Remarkably, Rodriguez lived decades without knowing that his music played a role in mobilizing white Afrikaner youth against apartheid in South Africa. He didn’t even know he had a single fan there. Bootleg copies of his albums had turned up there in the 1970s—in Australia and New Zealand, too—and attracted a widespread following. His fans, of course, knew nothing about him beyond his music. He was a legend, and like many legends he attracted some wild stories. He had shot himself on stage. Set himself on fire on stage. Rodriguez the man remained a mystery.
The film Searching for Sugar Man tells the story well (although some grumble his songs never became anthems like “We Shall Overcome” in the U.S). Its popularity and the Academy Award didn’t change Rodriguez, though it eased his economic circumstances. He stayed home and slept during the awards ceremony and, despite growing popularity around the world he kept his modest home in a poor Detroit neighborhood. Celebrity can domesticate an artist in the eyes of fans. Rodriguez’s story is a romantic tale, after all. It’s a good story with a beginning, middle and fulfilling ending. Fiercely independent artist makes good without compromise. And there the story is complete.

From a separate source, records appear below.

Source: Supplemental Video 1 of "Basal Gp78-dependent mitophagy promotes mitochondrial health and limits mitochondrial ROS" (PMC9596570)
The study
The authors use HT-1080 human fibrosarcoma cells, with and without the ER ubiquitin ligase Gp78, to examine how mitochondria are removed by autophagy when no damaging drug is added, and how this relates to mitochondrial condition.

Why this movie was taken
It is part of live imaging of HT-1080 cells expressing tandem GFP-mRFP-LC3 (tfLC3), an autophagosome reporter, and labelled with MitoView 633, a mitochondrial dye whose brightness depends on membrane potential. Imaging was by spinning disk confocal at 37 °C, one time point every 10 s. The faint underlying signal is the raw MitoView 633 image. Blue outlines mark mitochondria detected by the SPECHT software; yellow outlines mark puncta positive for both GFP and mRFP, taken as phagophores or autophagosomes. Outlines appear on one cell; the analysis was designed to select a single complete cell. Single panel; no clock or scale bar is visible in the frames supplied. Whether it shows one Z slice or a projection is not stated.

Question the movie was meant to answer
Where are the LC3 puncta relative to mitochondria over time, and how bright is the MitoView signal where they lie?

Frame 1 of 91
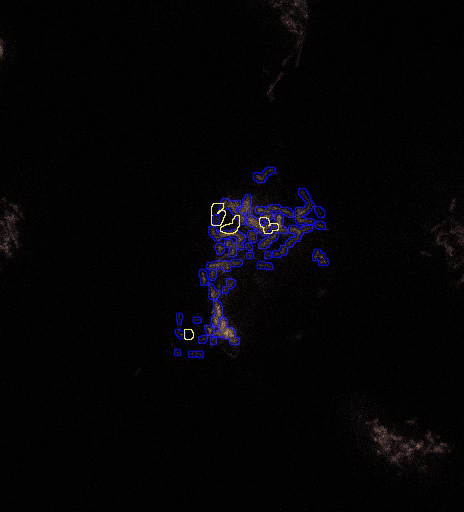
Healthy mitochondria pump protons across their inner membrane, and this HT-1080 cell's mitochondria hold MitoView 633 according to that potential, so dim signal can mean depolarization, but also less mitochondrial mass or organelles out of focus. Autophagy works alongside them: a phagophore carrying lipidated LC3 grows around cargo, seals into an autophagosome and fuses with lysosomes. Acid then quenches the GFP of tfLC3 while mRFP persists, so puncta positive for both mark compartments not yet strongly acidified. Gp78, an ER ubiquitin ligase, has been linked to basal mitophagy in this cell line in other work (PMC10638097); this cell is described only as HT-1080, so it probably still has Gp78. With no damaging drug added, the experiment asks whether these compartments associate with mitochondria of low potential.

At the start, the cell retains potential across much of its mitochondrial population: short tubules and fragments crowd one region, and a narrow tract leads to a brighter cluster. Autophagic structures are already present, several within or beside the crowded mitochondria and one among small, dim fragments at the periphery. Two groups enclose or overlap small detected mitochondria, but the crescent-shaped and peripheral ones contain little MitoView signal. Those could hold depolarized mitochondria or no mitochondria at all; one frame cannot show engulfment.

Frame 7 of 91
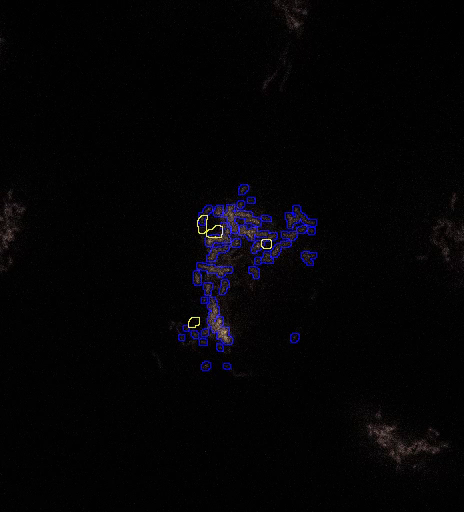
Over this minute the cell keeps its autophagic structures near mitochondria without a visible loss of potential across the population: the crowded region, narrow tract and bright cluster all still retain MitoView. LC3 groups persist at the edge of the crowded mitochondria, within them, and among the dim peripheral fragments, so these are probably lasting structures. The edge group repeatedly joins and separates, which fits neighbouring autophagosomes or phagophores jostling together better than one steadily growing membrane.

Further LC3 puncta were detected for tens of seconds, including one on the bright cluster and others in mitochondria-poor cytoplasm, then several were lost together within 10 s. Acid quenching of GFP after lysosome fusion could remove a punctum, but such synchrony points more to focus or detection threshold. LC3 therefore lies beside both strongly and weakly labelled mitochondria, and proximity alone does not show capture. Small fragments shift and reappear between time points, so fission cannot be inferred.

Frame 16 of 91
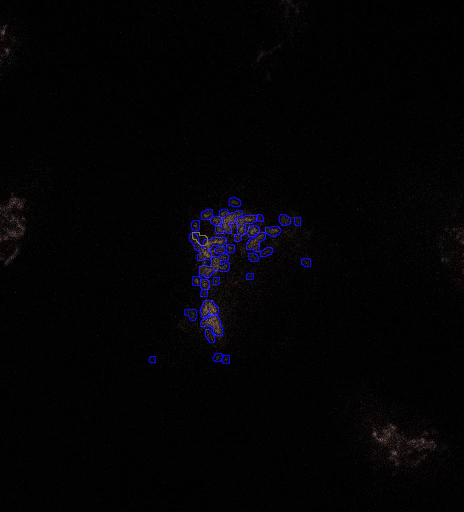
The cell keeps one LC3 structure at the edge of the crowded mitochondria at every time point over these 90 s, while its other double-positive compartments come and go. The mitochondria beside it surround a round pocket that holds only about a quarter of their MitoView signal, and the LC3 stays on the pocket's outer rim, first as a wide curved group and then as a smaller, elongated one. This fits a phagophore or autophagosome cluster held against a large organelle or a mitochondria-free patch, perhaps through ER contacts. The pocket's contents are unlabelled, so neither enclosure nor depolarized cargo is demonstrated.

The structures inside the crowd and beside the peripheral fragments were lost together, detected again 10 s later, then lost together once more. The peripheral site was positive again for the last time about 40 s after that, with brief puncta beside the tract, in the crowd and on the bright cluster. Acidification would not reverse this way, so focus or threshold is the likelier explanation.

The cell's outlying mitochondria are detected less often and its MitoView falls by about a sixth; one neighbour dims as much, so focus drift or bleaching could explain this without depolarization. The main crowd and bright cluster still retain MitoView.

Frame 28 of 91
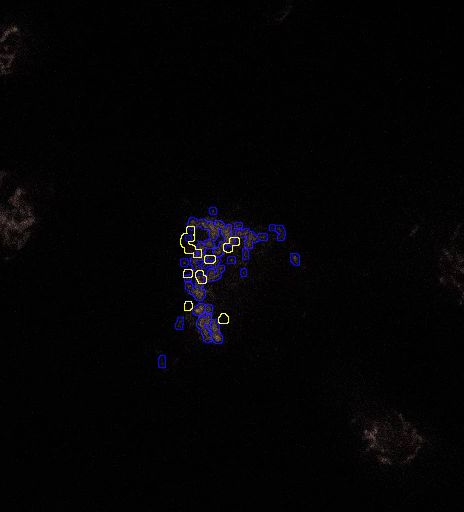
The cell now shows many more autophagic compartments that are not yet strongly acidified: one double-positive LC3 group at the start of these two minutes becomes three within 10 s and about ten by 50 s, then four to eight. Phagophores usually take minutes to form, so simultaneous birth is unlikely; vesicles moving into focus or crossing the detection threshold probably contribute, alongside any real recruitment of LC3.

Most of these compartments lie at the edge of the crowded mitochondria or among them. One site on the bright cluster is detected at five successive time points, and another recurs in the mitochondria-poor cytoplasm beside the tract and cluster, so both are probably lasting structures. Groups link into a chain within the crowd and then separate, which again suggests clustering vesicles. LC3 on the rim of the MitoView-poor pocket is missed and regained more than once, and ends as a large crescent following the pocket's curve. Return to the same rim fits a persistent structure detected intermittently, though successive vesicles docking there would look alike.

The cell's crowd and cluster still retain MitoView, almost unchanged, while one neighbour dims and another brightens. More LC3 therefore appears without a clear loss of potential, and capture remains unproven.

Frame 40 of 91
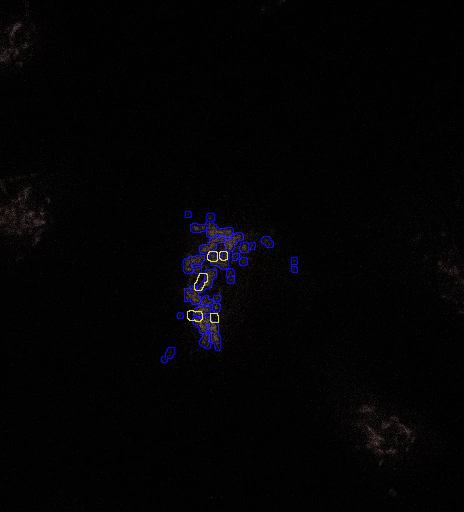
The cell keeps autophagic compartments that are not yet strongly acidified among its crowded mitochondria for nearly all of these two minutes, with a single 10 s gap, while those at the edge are lost. The crescent on the pocket rim is missed 10 s after it was seen, returns as a two-lobed group, and is detected again about a minute after the crescent for two time points before it goes. Acidification could explain its final loss, but focus or threshold could as well.

A second site, midway along the mitochondria, is the steadiest over the last minute: LC3 is detected there at seven of eight time points with little displacement, compact, then branched, then elongated. Such shape changes in one place suggest several vesicles clustering, or one structure turning, rather than transport along the tract. New puncta are detected at the top of the bright cluster over the last 20 s.

The final pair in the crowd overlaps MitoView about as strong as in the average detected mitochondrion, so these compartments do not mark a local loss of potential. The dim outlying fragments attract no detected LC3, so weak MitoView alone does not predict association. The cell's MitoView dims by about a tenth, as in its neighbours, so specific depolarization is not established.

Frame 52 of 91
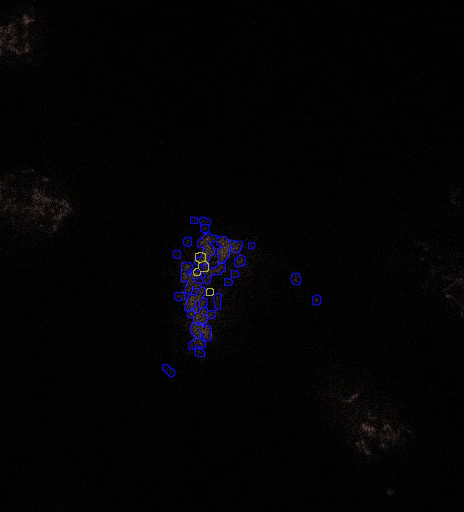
The cell holds one LC3 group at the margin of its lower mitochondria for most of this interval, detected at nearly every time point for about 100 s, once as a long curved string, so it is probably a lasting phagophore or autophagosome cluster. Other double-positive compartments return to a few mitochondria-rich sites, inside the crowd, along its far edge and beside the tract. The total rises from two to five within 10 s, and later falls from eight to two within 20 s. Autophagosomes cannot form and acidify that fast, so lasting or moving vesicles probably cross the focus or detection limit. The rise I described at frame 28 may therefore owe more to detection than to LC3 recruitment.

A hooked LC3 group at the crowd's edge is lost within 10 s, and the interval ends with a short chain in the crowd and one punctum beside the tract. The chain overlaps a small detected mitochondrion, which shows proximity rather than engulfment.

The mitochondria now form a more continuous, tapering band that still retains MitoView, probably through organelle movement or a changing focal plane. Two fragments lie apart from the band, and LC3 is detected beside the outer one at a single time point. So brief a contact shows no stable recruitment to these isolated, weakly labelled mitochondria.

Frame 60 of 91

But something is missing in the tale, something about Rodriguez’s character that might put the story in a broader and deeper context. I think we might find it in one of his early songs, “Crucify Your Mind.” Judging from the little that’s available online about this song, most seem to take it as a man scolding a girlfriend, like Dylan in “Don’t Think Twice.” I think that’s wrong. I believe Rodriquez is admonishing himself, as if in a mirror. And what he’s saying is he sees now that he’s been living falsely, claiming a uniqueness that he denies others. Not a bad reminder for the rest of us, either.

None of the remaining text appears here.